Consider a pseudo-NMOS inverter fabricated in a 0.25-μm CMOS technology for which μnCox = 115 μA/V², μpCox = 30 μA/V², Vtn = −Vtp = 0.5 V, and VDD = 2.5 V. Let the W/L ratio of QP be (0.25 μm/0.25 μm) and r = 9. Find:
(a) VOH, VOL, VIL, VIH , VM, NMH, and NML
(b) (W/L)n
(c) Istat and PD
(d) tPLH , tPHL, and tP, assuming a total capacitance at the inverter output of 7 fF
(a) VOH = VDD = 2.5 V
VOL is determined from Eq. (15.24) as
V_{OL} = (V_{DD} – V_{t}) \left[1 – \sqrt{1 – \frac{1}{r}} \right] (15.24)
V_{OL} = (2.5 – 0.5) \left[1 – \sqrt{1 – \frac{1}{9}} \right] = 0.11 V
VIL is determined from Eq. (15.20) as
V_{IL} = V_{t} + \frac{V_{DD} – V_{t}}{\sqrt{ r (r + 1})} (15.20)
V_{IL} = 0.5 + \frac{2.5 – 0.5}{\sqrt{9 (9 + 1)}} = 0.71 V
VIH is determined from Eq. (15.23) as
V_{IH} = V_{t} + \frac{2}{\sqrt{3 r}} (V_{DD} – V_{t}) (15.23)
V_{IH} = 0.5 + \frac{2}{\sqrt{3 × 9}} × (2.5 − 0.5) = 1.27 V
VM is determined from Eq. (15.21) as
V_{M} = V_{t} + \frac{V_{DD} – V_{t}}{\sqrt{r + 1}} (15.21)
V_{M} = 0.5 + \frac{2.5 – 0.5}{\sqrt{9 + 1}} = 1.13 V
The noise margins can now be determined as
NMH = VOH − VIH = 2.5 − 1.27 = 1.23 V
NML = VIL − VOL = 0.71 − 0.11 = 0.60 V
Observe that the noise margins are not equal and that NML is rather low.
(b) The W/L ratio of QN can be found from
\frac{μ_{n}C_{ox} (W/L)_{n}}{μ_{p}C_{ox}(W/L)_{p}} = 9
\frac{115 × (W/L)_{n}}{30 × 1} = 9
Thus,
(W/L)n = 2.35
(c) The dc current in the low-output state can be determined from Eq. (15.25) as
I_{stat} = \frac{1}{2} k_{p}(V_{DD} – V_{t})^{2} (15.25)

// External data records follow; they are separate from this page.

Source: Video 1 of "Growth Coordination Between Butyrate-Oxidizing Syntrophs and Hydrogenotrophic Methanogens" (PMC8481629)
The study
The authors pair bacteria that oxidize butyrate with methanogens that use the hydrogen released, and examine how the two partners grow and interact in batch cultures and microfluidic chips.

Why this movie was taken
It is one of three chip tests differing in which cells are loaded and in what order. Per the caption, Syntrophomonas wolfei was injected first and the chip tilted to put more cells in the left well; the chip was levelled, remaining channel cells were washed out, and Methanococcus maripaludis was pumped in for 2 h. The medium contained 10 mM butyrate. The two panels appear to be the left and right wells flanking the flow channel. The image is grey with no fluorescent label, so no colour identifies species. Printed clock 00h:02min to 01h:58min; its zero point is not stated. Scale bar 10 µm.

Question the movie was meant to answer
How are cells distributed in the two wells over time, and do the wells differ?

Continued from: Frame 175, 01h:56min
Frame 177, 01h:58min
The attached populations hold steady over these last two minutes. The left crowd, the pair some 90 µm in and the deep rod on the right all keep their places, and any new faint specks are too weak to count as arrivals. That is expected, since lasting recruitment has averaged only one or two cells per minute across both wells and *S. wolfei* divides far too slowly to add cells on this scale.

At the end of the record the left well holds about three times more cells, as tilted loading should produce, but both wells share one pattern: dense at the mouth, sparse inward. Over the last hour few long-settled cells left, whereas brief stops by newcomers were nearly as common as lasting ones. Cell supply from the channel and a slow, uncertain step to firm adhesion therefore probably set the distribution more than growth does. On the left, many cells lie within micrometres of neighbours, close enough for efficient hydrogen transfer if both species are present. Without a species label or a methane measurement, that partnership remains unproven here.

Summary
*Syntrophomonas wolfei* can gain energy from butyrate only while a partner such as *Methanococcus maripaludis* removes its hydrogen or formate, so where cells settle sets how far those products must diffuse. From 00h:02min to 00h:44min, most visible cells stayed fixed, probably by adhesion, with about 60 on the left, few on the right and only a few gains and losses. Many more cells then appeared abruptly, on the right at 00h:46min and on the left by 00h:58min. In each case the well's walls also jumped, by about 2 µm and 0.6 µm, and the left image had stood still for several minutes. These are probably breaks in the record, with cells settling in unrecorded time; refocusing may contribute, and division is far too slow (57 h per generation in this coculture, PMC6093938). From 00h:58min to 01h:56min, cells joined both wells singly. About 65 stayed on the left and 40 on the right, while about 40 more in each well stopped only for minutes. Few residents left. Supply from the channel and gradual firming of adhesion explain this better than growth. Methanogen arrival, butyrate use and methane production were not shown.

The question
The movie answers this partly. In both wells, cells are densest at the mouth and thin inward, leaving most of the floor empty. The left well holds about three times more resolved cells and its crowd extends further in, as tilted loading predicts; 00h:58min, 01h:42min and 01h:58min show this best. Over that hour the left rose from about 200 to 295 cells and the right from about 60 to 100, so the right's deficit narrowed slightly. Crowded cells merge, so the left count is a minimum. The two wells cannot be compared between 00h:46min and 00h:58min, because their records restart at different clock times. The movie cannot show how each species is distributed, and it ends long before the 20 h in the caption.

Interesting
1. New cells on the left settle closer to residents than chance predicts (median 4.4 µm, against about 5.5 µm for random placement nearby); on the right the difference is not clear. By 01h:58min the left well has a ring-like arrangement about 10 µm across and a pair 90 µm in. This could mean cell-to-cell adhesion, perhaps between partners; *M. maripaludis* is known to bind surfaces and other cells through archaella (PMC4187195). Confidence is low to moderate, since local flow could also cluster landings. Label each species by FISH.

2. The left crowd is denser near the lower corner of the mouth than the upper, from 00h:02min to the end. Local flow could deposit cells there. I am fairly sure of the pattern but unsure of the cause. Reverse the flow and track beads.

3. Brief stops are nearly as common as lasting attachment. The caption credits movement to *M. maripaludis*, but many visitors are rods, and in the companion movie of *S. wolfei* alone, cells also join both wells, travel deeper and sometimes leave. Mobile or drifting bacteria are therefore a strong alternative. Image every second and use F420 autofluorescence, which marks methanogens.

I_{stat} = \frac{1}{2} × 30 × 1 (2.5 − 0.5)^{2} = 60 μA
The static power dissipation can now be found from
PD = IstatVDD
= 60 × 2.5 = 150 μW
(d) The low-to-high propagation delay can be found by using Eqs. (15.28) and (15.29):
t_{PLH} \simeq \frac{α_{p}C}{k_{p}V_{DD}} (15.28)
α_{p} = 2 / \left[\frac{7}{4} – 3 \left(\frac{V_{t}}{V_{DD}}\right) + \left(\frac{V_{t}}{V_{DD}}\right)^{2} \right] (15.29)
αp = 1.68
t_{PLH} = \frac{1.68 × 7 × 10^{−15}}{30 × 10^{−6} × 1 × 2.5} = 0.16 ns
The high-to-low propagation delay can be found by using Eqs. (15.30) and (15.31):
t_{PHL} \simeq \frac{α_{n}C}{k_{n}V_{DD}} (15.30)
α_{n} = 2 / \left[1 + \frac{3}{4} \left(1 – \frac{1}{r}\right) – \left(3 – \frac{1}{r}\right) \left(\frac{V_{t}}{V_{DD}}\right) + \left(\frac{V_{t}}{V_{DD}}\right)^{2} \right] (15.31)
αn = 1.77
t_{PHL} = \frac{1.77 × 7 × 10^{−15}}{115 × 10^{−6} × 2.35 × 2.5} = 0.02 ns
Now, the propagation delay can be determined, as
t_{p} = \frac{1}{2} (0.16 + 0.02) = 0.09 ns
Although the propagation delay is considerably greater than that of a standard CMOS inverter, this is not an entirely fair comparison: Recall that the advantage of pseudo-NMOS occurs in gates with large fan-in, not in a single inverter.